Elon Musk is one of the 21st century’s defining figures. His ventures have redefined the scope of technology, from SpaceX, his private space exploration firm, to Tesla, his electric car manufacturer. This most recent endeavor, though, has struggled to turn a profit.[/dropcap]
Tesla’s operating loss per vehicle last year was just under $15,000 in Q2 of 2016. When a company loses money on each vehicle it sells, the difference can’t be made up in bulk. Yet, Tesla plans to begin production of a mass-market vehicle, despite the failure to turn a profit per unit in the lucrative luxury car market. Because of these figures, investors are reluctant to put their money behind the company. Analysts also point to the serious problems with cash flow the company is having. Currently, Tesla owes about twice what it has in cash on hand. It’s difficult to finance large-scale production without a ready supply of capital.
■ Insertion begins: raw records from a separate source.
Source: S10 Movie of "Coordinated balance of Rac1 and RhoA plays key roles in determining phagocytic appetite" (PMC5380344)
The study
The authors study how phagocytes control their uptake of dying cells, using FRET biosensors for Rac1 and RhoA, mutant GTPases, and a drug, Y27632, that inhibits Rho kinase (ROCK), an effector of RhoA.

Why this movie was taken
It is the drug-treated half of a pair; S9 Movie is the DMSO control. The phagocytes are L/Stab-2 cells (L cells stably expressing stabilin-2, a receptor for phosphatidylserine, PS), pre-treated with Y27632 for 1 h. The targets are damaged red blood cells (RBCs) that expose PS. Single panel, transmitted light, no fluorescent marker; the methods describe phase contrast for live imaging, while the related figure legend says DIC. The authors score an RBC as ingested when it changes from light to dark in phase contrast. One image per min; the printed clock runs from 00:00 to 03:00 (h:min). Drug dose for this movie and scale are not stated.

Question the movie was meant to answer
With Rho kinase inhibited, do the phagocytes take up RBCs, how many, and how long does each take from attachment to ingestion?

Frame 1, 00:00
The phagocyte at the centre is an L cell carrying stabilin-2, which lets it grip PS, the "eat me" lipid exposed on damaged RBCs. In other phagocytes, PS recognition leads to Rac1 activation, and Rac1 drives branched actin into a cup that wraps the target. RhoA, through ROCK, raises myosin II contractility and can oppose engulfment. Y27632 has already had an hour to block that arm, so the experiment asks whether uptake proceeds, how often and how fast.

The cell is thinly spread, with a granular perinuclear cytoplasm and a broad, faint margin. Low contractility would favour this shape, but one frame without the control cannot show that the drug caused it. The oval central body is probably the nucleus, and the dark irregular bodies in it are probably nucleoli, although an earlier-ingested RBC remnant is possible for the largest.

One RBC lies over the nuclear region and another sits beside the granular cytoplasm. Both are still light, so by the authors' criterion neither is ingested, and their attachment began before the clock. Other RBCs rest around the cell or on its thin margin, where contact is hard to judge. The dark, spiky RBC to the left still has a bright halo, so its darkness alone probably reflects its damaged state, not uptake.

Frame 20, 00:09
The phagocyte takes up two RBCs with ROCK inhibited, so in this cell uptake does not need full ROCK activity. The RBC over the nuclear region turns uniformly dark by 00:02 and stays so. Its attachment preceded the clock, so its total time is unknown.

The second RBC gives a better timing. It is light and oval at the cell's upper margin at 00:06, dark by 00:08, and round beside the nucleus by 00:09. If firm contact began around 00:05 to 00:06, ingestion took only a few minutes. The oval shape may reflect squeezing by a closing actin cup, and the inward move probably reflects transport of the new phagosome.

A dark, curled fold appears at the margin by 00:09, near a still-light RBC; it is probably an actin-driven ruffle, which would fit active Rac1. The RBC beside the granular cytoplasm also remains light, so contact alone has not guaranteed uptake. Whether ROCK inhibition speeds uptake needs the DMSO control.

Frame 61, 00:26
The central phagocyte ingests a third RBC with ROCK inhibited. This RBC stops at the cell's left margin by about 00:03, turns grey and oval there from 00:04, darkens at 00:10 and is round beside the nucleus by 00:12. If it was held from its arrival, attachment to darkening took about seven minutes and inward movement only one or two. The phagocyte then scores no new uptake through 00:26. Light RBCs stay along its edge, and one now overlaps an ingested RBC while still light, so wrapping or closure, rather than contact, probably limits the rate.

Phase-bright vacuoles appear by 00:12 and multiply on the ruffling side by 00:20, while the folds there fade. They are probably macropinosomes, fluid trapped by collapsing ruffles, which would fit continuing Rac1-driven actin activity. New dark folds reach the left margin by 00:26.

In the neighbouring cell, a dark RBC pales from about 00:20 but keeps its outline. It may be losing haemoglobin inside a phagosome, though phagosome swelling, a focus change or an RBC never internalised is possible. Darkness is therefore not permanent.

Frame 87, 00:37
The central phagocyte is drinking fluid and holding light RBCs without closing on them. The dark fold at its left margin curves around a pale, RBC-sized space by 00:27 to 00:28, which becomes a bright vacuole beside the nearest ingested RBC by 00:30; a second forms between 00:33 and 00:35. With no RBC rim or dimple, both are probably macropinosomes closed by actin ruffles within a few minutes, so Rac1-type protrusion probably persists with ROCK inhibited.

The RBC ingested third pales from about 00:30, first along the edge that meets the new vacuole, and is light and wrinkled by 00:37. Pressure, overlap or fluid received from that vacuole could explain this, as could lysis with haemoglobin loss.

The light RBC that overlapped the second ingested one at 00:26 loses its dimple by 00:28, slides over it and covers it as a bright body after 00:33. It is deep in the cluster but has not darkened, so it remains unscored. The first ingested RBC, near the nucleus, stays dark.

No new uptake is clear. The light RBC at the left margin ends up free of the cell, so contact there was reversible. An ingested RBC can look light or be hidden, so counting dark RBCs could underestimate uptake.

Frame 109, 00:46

Those figures, though, don’t paint a complete picture of what Tesla is doing. Most of those “losses” reflect investments the company is making in R&D and manufacturing. Traditional automotive manufacturers have established production processes, and the internal combustion engine has been proven technology for just over a century. These companies don’t have the same startup costs, and so their investments in EV and battery research don’t show up as significantly on the balance sheet.
Further, Tesla’s timing in the market could be better. Shortly after the luxury model hit the market, fracking technology dropped the bottom out of the oil market. This freefall made serious changes to the automotive landscape. Trucks and SUVs, difficult sells since the recession in 2008, were viable purchases again. OPEC overproduction has since compounded the price drop, putting efficiency far from the mind of car buyers.
The inverse of the law of gravity, that what goes down must come up, will likely hold true for oil as well. Fossil fuels are still the cheapest and most portable form of energy production around, and America in particular lacks the electrical infrastructure to replace every car on the road with an electric vehicle. The supply of oil will eventually return to a normal, higher state, and demand is likely to continue to grow.
When the price of oil rises again, Tesla will be looking at a fundamentally different marketplace. They have the advantage of technology; right now, no one else can do what they do in terms of battery capacity or longevity. If that advantage remains, Tesla will start making money.